时间:2024-05-04
1
“学东,你们兄弟现在还一起散步呐。真令人羡慕。”
前些天,蔡兄见到我,跟我提起了这个话题。大约是我前段时间因为新冠肺炎疫情困守故乡,在家吃完晚饭,每天弟弟都和我一起去散步锻炼。去年上半年被困故乡时,弟弟也常陪我。我不仅在朋友圈也在流水账里记下了类似这一幕,蔡兄留意到了:
“吃完晚饭,和弟弟出去溜达一圈,也是锻炼。”
不唯如此。天凉之后,我喜欢在家里那口著名的大铁锅里泡澡。每次,都是弟弟给清洗铁锅,烧水,甚至,给我搓背!
2019年的冬日,弟弟帮我搓背时说了一句:“老兄啊,也许到了七十岁,还是我给你搓背啊。”此番困在故乡,弟弟又给我搓了两次背。
弟弟给搓背,我内心是有些不好意思,但依旧坦然受之,谁让我们是兄弟,我是兄长呢?但和弟弟一起出去散步溜达,我习以为常了,压根心里没当回事,所以,蔡兄羡慕地跟我谈起这个话题时,我确实有些意外。
“难道兄弟之间不该这样吗?”我反问了一句。
蔡兄摇摇头,叹口气说一言难尽,现在这个年代,为了一点利益,多的是兄弟反目,像你们兄弟这样的,很少见了。
我没留心别人家兄弟之间的关系,但蔡兄的话,却让我当晚思考了很久。
2
历史上,兄弟反目成仇的情况很多,无论是上位者,还是底层百姓。当然本质上就是为了利益。
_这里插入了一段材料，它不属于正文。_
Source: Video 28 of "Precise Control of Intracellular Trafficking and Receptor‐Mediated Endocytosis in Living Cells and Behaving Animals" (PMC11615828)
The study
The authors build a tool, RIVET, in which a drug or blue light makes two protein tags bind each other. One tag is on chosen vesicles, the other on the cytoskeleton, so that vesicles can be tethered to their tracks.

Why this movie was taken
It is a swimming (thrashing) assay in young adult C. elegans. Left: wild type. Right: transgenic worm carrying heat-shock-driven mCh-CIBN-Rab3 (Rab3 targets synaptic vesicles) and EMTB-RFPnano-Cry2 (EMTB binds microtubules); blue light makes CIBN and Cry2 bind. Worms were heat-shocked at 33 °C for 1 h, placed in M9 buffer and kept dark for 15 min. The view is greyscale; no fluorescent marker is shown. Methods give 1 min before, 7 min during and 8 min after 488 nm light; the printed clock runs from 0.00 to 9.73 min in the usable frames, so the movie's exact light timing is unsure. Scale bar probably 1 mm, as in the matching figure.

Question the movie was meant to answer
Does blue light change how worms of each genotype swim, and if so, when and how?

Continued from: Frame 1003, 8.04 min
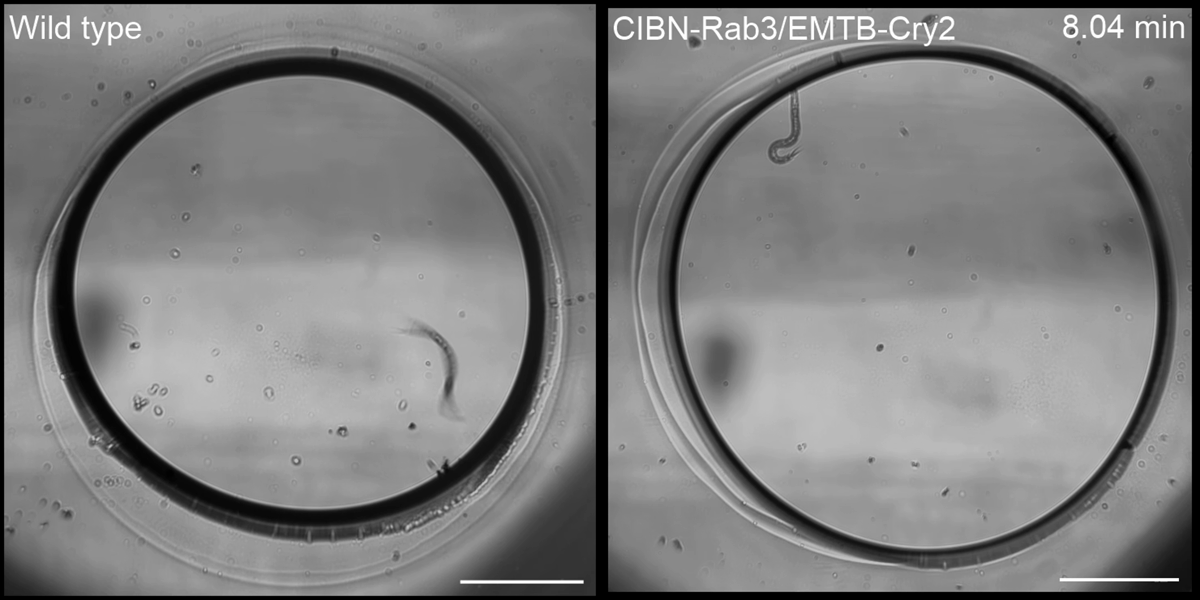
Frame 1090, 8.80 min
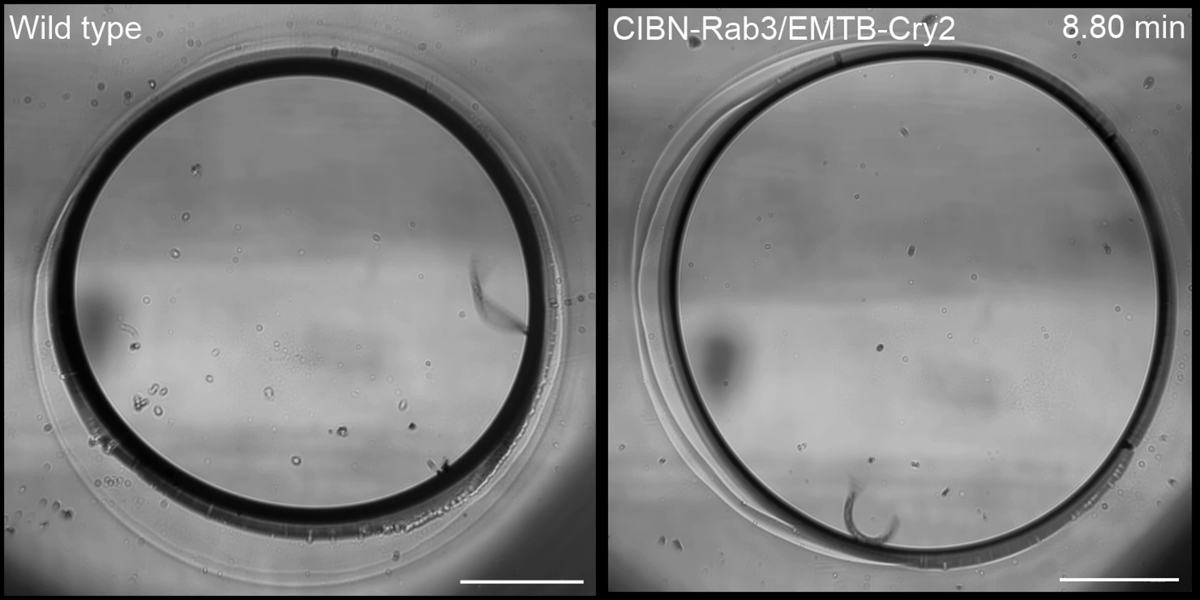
The transgenic worm's motor system restarts within seconds of the light ending. At 8.05 min the shaft leans, by 8.07 min the end at the drop's edge curls, and by 8.09 min S-shaped bends run along the whole body. At first it moves weakly, coiling at 8.14 min and making sharply resolved S-bends almost on the spot. From about 8.33 min its bends become large and blurred and it travels 3 mm in all, along the edge, into the interior and down to the lower edge. Strong swimming is thus back within about 20 s, reaching a deep U with blurred ends at 8.80 min.

This rules out lasting damage or simple exhaustion. The tight link to light-off argues for a light-dependent arrest, but the speed is hard to explain by unbinding alone: worms silenced by clustering vesicles with Cry2 recover swimming with a time constant of about 6 min [PMC9763335]. Freeing a small fraction of Rab3 vesicles may suffice, or light may have held the animal in a quiescent state that ends when light does. The small movements before light-off hint that the arrest was already loosening.

The wild type keeps thrashing around its drop, whose background still has its light-on shading, so it offers no light-off comparison yet.

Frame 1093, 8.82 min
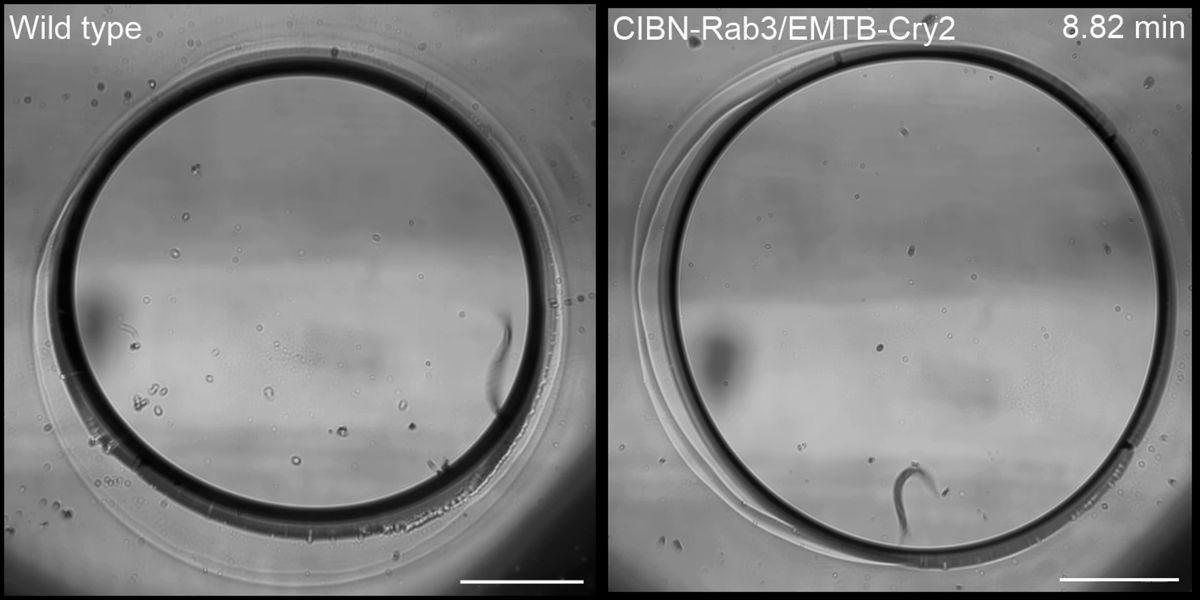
The transgenic worm's muscles now contract and relax quickly, so its motor synapses are releasing enough transmitter for fast, large bends less than a minute after its light went off. Within about a second the worm goes from a deep U into a tight coil, with its ends overlapping, then uncoils into a hook facing the other way, with the tip blurred, and shifts about 0.4 mm. This is nothing like the fixed hook held under light, and shows that release is no longer limiting for vigorous bending.

The coil looks like a deep turn in an animal that coiled in the dark before any light. Because it opens so fast, coiling says little about transmission; loss of movement is the sign that matters.

The wild type goes from a bent shape through a C to an S while sliding about half a millimetre along the edge, with steady drive. The background of its drop returns to its dark-phase shading only in these frames, so its light probably ended here, later than the transgenic worm's, and its swimming shows no break across the change.

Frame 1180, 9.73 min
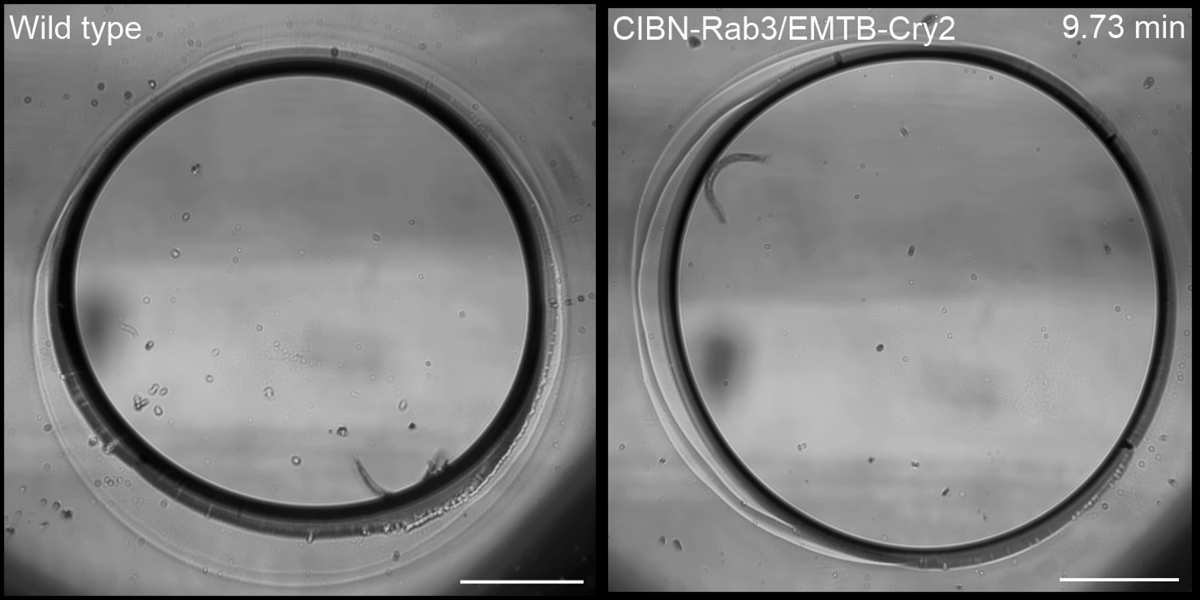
The transgenic worm's recovery now holds about 1.7 min into the dark, so its motor synapses are sustaining release rather than producing a brief burst. It swims roughly 1.5 to 2 mm between most sampled moments and over 3 mm across the drop by 9.73 min, passing through S, nearly closed C, hook and arch shapes. Its travel is as wide as in the dark minute before light, and its movement shows no clear further increase after the first half minute of recovery, so most of the return came early rather than building slowly.

Deep curls persist during effective travel, as before light, so they look like this animal's gait rather than unbalanced transmission.

The wild type swims around much of the edge, then doubles back, nearly hidden against the rim at 9.52 min, with no arrest after its own light has probably ended.

An abrupt, genotype-specific arrest that begins minutes into light and lifts within seconds of dark shows that this animal's swimming can be switched, and light-induced tethering is one possible cause. But this is one animal per genotype, beat rate is unmeasured, and no vesicles were seen; a transgenic worm kept dark would test for spontaneous quiescence.

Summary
Swimming in *C. elegans* needs motor neurons to keep refilling release sites with synaptic vesicles, so that cholinergic excitation and GABAergic relaxation can alternate along the body. Both worms swam in the dark (0.00–0.98 min), so expressing the fusion proteins had not by itself stopped transmission. Blue light came on at 1.01 min. The transgenic worm kept swimming vigorously for more than three minutes, then stopped within a second or two at 4.37–4.40 min, straight with one hooked end. It stayed so, apart from a shift at 7.54–7.56 min and a slight hook movement at 7.9 min, until its light ended at 8.01–8.04 min. It began bending again at 8.05 min, weakly at first, and swam strongly from about 8.33 min. The wild type kept swimming throughout. Light-driven tethering of Rab3 vesicles to microtubules could explain the arrest, but its abrupt start and end do not look like gradual depletion and refilling. The movie shows behaviour, not vesicles or transmitter release.

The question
Partly answered. In this pair, blue light was followed by a delayed, abrupt, nearly complete and reversible loss of swimming only in the transgenic worm, from 4.40 min until seconds after light-off. The wild type swam before, during and after light, so light alone is an unlikely cause. The background of its drop suggests its light lasted until about 8.81 min on the printed clock, so the two panels should not be compared at 8.01 min. The movie shows when, but not how: one animal per genotype cannot exclude spontaneous quiescence, which wild-type worms in liquid can show for minutes [PMC2834598], or a light effect specific to this animal. Beat rate cannot be measured at this sampling, so mild slowing in either worm could be missed.

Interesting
1. The transgenic worm swam for about 3.4 min of light and then stopped all at once, though Cry2–CIBN binding typically takes seconds and Cry2 clustering of vesicles stops worm swimming within about 20 s [PMC9763335]. Tethering may have crossed a threshold in the circuit, or the worm may have switched into quiescence. The abruptness is clear; its cause is a guess. Recording evoked currents during light would show whether release falls before movement stops.

2. Movement returned within seconds of light-off and was strong within about 20 s, whereas Cry2-clustered worms recover with a time constant of about 6 min [PMC9763335]. Freeing a few vesicles may be enough, or light itself may have maintained the arrest. I am sure of the timing, unsure of the reason. Testing worms carrying each fusion alone, and imaging Rab3 during recovery, would help.

3. The arrested worm held a straight body with a hooked, finely tapered end, probably the tail, and shifted twice before light-off. Wild-type worms resting in liquid also hold a sharply bent posture [PMC7478975], so this may be quiescence, a partial block or passive recoil at the drop's edge. Touching the arrested animal, or imaging muscle calcium, would distinguish these.

中國历史上兄弟之间为了争夺王位互杀的,从春秋时期延续到清朝,从未中断过,即使是最为温和的宋朝,也曾斧影摇曳,因故而亡的宗室,都多少与王位有关。更有甚者,中国历史上与奥斯曼帝国苏丹确位后清除兄弟们的做法,也有相似的;罗马暴君尼禄最后将但凡拥有一丝奥古斯都血统的亲友全部除掉了。
而底层百姓兄弟反目,无非就是因为物质匮乏造成的争夺和紧张关系。
但是,中国历史上,又一直是重兄弟关系的,兄弟关系是最重要的伦理关系之一。孟子中有“孝悌之义”,孝悌相连而用,则是父子关系之外,最重兄弟关系。所谓“悌”,贾谊说所谓弟爱兄为悌,许慎说文说是“善兄弟”。兄心中有弟,弟又爱兄,兄弟间彼此诚心相友相爱,而“弟”又有“次第”之意,次第即有顺。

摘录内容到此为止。